• _Records from a collection_
--- START ---
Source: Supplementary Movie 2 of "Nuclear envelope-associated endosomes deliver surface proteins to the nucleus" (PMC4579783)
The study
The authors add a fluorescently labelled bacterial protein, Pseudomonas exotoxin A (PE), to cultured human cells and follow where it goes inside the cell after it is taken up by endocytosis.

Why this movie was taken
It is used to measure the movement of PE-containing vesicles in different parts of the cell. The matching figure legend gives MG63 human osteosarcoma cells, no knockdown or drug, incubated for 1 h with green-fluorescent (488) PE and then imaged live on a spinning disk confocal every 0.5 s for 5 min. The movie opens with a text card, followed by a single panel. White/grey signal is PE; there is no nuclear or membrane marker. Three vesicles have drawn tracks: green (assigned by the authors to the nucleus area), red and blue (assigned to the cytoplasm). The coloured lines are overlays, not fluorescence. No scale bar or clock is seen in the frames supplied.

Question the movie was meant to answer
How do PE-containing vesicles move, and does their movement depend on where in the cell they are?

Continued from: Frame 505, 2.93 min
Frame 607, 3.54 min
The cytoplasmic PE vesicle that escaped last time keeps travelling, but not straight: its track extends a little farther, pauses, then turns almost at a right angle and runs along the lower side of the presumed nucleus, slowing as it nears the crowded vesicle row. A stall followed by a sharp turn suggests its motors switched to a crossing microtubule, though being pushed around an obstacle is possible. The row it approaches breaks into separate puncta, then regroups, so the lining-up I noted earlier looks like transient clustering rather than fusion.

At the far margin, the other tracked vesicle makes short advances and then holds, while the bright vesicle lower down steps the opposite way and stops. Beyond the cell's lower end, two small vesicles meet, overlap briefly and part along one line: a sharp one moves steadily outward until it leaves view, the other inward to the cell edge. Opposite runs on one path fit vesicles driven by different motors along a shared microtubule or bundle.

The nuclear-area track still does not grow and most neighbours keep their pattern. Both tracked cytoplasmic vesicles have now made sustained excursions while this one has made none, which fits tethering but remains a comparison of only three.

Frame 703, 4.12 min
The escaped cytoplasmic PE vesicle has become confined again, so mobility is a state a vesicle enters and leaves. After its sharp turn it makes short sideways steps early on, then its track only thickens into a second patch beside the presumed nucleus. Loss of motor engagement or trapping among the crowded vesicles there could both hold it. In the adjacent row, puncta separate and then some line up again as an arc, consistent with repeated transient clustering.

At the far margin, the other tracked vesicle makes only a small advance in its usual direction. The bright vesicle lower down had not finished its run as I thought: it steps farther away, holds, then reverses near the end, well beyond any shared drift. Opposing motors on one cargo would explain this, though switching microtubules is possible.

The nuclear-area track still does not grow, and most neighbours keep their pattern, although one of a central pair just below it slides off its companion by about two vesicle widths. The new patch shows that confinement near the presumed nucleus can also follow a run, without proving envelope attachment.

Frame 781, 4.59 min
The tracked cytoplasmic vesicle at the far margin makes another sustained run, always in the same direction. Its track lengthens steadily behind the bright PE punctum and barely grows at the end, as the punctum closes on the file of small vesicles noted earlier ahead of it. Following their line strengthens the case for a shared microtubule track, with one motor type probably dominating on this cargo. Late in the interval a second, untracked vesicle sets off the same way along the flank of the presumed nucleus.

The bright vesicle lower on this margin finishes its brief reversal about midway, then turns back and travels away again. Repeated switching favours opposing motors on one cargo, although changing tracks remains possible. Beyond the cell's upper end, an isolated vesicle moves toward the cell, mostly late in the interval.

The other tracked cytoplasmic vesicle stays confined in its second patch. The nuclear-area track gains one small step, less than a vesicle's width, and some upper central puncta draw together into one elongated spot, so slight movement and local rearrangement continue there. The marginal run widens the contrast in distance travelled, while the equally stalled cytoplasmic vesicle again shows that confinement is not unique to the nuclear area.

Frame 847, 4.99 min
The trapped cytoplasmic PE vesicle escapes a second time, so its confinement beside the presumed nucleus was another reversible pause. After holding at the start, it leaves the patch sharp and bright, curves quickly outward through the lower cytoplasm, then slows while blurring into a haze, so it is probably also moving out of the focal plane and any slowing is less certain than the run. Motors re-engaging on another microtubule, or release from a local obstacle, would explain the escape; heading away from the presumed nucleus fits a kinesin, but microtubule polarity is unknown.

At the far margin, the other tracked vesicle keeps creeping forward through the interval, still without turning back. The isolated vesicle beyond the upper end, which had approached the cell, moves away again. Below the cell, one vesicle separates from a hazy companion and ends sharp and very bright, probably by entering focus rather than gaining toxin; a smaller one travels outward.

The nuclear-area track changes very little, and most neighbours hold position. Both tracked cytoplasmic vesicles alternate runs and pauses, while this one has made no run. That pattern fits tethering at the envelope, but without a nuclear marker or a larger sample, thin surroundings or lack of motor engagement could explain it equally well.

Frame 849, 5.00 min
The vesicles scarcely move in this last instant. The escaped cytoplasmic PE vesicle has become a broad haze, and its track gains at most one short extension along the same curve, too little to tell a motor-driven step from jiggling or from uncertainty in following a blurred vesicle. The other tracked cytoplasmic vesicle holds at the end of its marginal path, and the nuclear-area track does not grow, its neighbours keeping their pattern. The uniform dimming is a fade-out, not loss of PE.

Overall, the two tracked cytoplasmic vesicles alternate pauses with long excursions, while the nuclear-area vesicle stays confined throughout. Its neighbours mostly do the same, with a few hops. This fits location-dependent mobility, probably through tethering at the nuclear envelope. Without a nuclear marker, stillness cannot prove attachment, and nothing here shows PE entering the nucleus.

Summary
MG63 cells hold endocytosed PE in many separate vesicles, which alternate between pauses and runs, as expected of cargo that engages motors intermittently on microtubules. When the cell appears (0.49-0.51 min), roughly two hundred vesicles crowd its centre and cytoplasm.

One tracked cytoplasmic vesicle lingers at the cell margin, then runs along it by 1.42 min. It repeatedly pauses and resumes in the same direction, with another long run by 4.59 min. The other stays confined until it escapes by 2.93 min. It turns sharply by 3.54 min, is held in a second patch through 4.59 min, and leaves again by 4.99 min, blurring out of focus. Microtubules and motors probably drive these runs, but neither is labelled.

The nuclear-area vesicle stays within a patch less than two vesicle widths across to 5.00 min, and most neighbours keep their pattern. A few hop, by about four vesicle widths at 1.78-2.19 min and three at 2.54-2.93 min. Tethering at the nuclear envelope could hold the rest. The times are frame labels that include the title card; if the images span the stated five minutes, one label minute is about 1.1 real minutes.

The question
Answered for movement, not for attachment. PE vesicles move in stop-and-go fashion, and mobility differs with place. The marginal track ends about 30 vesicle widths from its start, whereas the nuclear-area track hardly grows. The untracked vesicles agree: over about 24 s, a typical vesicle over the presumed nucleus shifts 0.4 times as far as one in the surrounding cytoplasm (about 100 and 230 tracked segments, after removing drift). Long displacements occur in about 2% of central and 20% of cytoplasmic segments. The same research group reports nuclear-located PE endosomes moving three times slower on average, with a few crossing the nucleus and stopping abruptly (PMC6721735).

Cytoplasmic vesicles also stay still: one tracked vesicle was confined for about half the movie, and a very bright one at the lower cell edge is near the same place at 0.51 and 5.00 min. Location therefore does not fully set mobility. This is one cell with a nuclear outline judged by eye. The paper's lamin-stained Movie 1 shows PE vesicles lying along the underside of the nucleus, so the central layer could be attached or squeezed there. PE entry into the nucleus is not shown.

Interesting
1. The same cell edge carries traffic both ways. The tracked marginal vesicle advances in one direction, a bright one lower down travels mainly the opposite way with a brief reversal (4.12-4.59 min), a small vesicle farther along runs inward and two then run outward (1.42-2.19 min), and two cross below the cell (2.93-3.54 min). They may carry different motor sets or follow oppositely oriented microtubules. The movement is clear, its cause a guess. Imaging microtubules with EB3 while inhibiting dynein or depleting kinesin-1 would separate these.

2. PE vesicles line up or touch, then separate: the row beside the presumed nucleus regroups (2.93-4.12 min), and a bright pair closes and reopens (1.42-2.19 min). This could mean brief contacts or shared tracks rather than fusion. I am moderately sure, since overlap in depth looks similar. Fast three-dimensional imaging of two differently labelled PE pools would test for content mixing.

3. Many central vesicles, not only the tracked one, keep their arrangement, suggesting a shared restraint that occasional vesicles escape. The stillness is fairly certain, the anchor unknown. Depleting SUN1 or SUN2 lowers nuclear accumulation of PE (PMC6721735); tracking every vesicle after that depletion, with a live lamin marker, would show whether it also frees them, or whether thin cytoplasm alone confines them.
--- END ---
--- START ---
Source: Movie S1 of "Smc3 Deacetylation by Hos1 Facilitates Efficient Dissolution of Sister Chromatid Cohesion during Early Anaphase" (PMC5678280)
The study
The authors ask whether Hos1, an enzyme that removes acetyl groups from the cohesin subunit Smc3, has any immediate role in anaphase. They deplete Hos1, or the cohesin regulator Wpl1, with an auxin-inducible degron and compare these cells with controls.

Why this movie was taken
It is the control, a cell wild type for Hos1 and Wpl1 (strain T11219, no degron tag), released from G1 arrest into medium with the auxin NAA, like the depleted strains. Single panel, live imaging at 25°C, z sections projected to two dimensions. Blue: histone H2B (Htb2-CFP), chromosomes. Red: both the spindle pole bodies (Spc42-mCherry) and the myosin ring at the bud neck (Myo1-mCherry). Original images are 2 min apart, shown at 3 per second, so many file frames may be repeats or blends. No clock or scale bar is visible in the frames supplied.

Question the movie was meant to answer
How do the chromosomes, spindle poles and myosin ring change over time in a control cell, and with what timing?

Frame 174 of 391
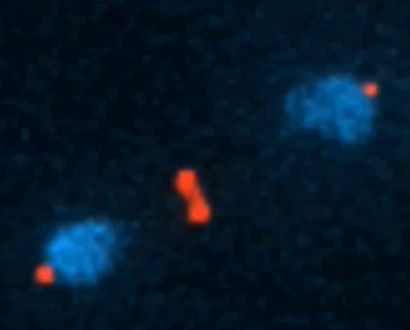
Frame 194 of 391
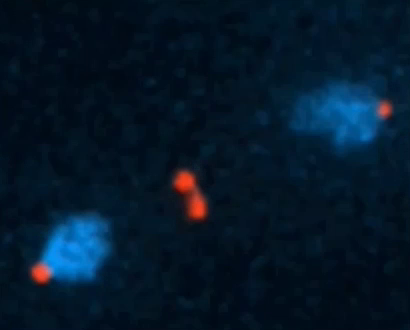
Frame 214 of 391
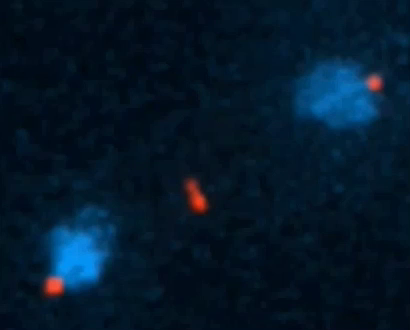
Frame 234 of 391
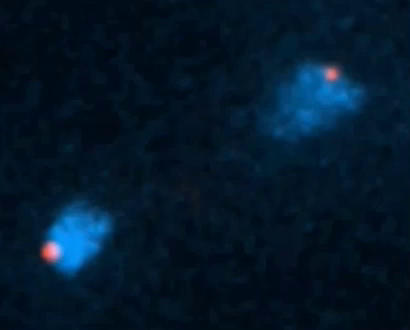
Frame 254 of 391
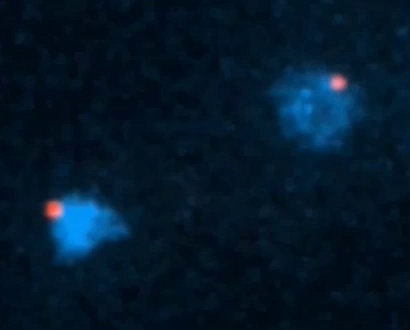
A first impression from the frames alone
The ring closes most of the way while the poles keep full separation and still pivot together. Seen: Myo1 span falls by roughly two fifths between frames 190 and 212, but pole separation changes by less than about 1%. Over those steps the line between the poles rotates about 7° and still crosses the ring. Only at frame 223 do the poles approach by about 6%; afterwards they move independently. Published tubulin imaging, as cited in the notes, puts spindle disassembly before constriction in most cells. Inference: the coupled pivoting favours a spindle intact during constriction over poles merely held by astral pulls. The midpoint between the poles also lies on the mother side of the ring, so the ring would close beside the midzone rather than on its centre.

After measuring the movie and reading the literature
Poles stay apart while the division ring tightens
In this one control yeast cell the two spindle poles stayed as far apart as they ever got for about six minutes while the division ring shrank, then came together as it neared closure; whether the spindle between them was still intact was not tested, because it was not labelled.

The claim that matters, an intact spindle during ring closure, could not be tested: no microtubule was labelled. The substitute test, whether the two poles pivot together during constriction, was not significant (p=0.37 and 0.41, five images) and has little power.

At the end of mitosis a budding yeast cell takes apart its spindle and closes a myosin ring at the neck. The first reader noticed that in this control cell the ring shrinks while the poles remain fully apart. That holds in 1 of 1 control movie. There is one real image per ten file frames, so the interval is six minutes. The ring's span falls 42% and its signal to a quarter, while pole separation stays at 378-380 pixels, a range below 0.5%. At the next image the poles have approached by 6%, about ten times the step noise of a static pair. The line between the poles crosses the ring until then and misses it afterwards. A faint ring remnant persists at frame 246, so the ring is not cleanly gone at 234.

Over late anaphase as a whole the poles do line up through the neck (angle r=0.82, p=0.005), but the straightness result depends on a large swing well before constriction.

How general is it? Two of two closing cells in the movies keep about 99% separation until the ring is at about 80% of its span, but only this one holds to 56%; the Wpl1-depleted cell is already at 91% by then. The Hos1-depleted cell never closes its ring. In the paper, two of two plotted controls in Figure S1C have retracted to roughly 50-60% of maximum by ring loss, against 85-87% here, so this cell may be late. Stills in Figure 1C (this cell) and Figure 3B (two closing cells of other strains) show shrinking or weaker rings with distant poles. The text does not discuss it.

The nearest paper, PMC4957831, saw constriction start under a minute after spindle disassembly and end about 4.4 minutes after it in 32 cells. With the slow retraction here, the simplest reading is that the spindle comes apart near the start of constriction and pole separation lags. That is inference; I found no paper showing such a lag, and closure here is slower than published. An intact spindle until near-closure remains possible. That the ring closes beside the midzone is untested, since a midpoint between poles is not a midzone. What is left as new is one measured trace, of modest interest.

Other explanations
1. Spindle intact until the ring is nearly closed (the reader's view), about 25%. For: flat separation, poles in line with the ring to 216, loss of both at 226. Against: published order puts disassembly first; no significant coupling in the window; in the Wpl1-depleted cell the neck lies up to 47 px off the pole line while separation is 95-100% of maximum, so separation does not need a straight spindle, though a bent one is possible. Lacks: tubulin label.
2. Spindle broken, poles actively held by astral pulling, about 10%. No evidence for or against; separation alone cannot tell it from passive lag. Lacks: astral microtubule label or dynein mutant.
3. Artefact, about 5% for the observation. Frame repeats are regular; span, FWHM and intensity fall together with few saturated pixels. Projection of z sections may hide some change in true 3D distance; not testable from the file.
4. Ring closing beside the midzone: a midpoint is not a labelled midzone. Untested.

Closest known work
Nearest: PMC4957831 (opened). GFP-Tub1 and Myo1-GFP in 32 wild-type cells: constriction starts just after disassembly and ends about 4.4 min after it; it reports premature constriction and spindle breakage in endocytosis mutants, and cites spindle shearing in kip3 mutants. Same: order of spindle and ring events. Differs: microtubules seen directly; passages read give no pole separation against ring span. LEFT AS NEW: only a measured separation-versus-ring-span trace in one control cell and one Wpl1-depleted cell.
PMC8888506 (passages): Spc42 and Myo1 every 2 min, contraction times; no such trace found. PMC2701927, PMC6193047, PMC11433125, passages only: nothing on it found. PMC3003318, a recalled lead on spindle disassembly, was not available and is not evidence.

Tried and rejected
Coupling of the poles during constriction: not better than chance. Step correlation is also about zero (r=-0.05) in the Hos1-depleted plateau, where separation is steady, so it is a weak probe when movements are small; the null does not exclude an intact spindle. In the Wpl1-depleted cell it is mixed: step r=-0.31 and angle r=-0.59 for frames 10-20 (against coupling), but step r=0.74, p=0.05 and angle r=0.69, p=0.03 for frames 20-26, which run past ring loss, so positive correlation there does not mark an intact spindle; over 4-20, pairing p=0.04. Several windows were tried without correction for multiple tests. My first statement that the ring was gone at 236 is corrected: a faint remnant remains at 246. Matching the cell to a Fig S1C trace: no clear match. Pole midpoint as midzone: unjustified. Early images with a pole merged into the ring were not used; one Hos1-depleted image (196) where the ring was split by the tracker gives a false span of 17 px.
--- END ---
--- START ---
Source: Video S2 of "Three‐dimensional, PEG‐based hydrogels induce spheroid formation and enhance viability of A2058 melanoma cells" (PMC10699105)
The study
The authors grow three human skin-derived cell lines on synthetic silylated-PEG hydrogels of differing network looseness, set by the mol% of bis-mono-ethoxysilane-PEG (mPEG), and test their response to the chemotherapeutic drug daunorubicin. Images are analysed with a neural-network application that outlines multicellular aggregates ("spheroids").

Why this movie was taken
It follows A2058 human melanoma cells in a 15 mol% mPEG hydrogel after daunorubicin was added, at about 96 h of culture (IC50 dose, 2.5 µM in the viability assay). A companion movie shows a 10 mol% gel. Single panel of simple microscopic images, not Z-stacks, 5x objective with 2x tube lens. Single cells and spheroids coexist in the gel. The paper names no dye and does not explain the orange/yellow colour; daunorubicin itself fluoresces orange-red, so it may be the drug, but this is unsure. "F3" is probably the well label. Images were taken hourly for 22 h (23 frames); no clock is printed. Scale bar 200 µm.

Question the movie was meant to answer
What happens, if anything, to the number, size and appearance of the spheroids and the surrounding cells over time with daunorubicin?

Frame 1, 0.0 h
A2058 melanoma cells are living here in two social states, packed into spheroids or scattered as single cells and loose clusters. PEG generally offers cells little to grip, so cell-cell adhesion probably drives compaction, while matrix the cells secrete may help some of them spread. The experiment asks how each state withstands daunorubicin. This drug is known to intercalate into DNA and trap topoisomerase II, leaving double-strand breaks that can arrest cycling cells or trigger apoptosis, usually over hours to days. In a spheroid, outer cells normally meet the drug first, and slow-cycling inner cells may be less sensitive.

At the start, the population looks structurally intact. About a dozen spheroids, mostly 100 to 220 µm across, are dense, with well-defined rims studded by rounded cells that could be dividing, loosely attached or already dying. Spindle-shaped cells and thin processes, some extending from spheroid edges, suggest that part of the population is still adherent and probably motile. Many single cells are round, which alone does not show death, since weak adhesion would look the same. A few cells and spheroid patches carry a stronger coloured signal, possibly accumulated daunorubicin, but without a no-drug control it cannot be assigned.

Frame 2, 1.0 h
--- END ---
• _Problem to solve_
Compute the number of lines in the entries above that hold the word "Source"; the answer must contain nothing else.

• _Task output_
3